• **Information**:

----------

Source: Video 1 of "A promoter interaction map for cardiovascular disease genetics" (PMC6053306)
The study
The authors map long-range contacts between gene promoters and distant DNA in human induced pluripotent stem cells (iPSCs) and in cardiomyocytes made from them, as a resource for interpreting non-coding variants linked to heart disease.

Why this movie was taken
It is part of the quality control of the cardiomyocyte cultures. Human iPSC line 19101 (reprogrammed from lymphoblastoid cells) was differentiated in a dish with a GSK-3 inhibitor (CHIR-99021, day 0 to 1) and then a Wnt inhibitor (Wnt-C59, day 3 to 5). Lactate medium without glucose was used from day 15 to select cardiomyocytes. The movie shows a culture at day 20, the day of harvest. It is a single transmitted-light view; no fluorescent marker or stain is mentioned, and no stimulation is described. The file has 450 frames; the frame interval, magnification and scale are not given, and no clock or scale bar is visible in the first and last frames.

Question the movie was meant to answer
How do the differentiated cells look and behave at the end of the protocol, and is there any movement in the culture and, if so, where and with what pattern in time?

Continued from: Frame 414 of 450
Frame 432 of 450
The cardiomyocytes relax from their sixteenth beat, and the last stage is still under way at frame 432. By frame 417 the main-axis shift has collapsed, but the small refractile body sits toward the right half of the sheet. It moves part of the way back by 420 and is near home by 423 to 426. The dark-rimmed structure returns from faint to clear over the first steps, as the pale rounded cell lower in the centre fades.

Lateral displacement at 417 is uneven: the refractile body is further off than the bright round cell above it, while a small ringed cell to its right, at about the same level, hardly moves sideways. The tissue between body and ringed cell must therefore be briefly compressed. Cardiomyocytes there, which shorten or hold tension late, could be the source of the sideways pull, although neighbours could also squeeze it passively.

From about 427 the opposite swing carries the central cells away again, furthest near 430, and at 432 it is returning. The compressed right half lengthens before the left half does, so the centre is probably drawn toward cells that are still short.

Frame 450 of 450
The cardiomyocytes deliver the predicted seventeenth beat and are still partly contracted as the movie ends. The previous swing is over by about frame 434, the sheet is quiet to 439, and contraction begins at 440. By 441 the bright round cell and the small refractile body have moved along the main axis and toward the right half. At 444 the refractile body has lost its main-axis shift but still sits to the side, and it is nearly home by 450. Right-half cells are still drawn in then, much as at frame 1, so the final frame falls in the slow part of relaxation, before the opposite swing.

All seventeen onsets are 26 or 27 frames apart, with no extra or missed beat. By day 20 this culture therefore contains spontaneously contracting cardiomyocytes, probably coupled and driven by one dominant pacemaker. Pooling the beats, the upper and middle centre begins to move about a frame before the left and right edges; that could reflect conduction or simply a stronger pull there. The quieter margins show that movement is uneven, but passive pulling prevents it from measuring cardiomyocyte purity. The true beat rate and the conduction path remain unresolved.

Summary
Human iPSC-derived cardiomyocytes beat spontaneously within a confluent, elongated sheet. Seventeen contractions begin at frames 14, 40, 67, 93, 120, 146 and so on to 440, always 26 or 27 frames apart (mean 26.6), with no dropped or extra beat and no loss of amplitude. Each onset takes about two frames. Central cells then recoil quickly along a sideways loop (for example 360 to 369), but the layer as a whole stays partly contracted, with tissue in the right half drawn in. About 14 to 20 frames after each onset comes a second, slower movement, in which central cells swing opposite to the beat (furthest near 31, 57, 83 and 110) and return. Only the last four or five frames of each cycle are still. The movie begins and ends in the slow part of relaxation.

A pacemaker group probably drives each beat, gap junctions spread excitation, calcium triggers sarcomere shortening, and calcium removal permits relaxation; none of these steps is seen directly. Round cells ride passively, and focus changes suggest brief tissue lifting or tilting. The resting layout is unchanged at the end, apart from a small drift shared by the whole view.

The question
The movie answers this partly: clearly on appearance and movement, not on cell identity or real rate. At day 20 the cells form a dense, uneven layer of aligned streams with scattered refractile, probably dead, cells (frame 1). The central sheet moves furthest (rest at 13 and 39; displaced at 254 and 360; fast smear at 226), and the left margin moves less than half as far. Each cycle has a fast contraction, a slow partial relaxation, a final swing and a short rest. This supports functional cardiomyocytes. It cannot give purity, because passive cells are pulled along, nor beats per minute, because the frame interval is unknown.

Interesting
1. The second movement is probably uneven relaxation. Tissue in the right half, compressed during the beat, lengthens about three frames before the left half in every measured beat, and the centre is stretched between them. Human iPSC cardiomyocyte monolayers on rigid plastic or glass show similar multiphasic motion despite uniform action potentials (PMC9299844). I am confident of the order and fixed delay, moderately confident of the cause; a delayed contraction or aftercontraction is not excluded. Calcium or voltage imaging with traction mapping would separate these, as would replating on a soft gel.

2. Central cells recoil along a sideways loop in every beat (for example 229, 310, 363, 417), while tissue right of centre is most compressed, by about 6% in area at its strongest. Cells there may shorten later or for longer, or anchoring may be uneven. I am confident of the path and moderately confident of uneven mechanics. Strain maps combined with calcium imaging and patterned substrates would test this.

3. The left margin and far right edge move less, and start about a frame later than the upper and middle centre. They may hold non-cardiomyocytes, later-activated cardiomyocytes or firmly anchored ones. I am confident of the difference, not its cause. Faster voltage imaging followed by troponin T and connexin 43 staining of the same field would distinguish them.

----------

• **What to work on**:
Your answer consists solely of the lines from the top of the records above through the line that contains "Why this movie was taken", each echoed exactly.

• **Written response**:
Source: Video 1 of "A promoter interaction map for cardiovascular disease genetics" (PMC6053306)
The study
The authors map long-range contacts between gene promoters and distant DNA in human induced pluripotent stem cells (iPSCs) and in cardiomyocytes made from them, as a resource for interpreting non-coding variants linked to heart disease.

Why this movie was taken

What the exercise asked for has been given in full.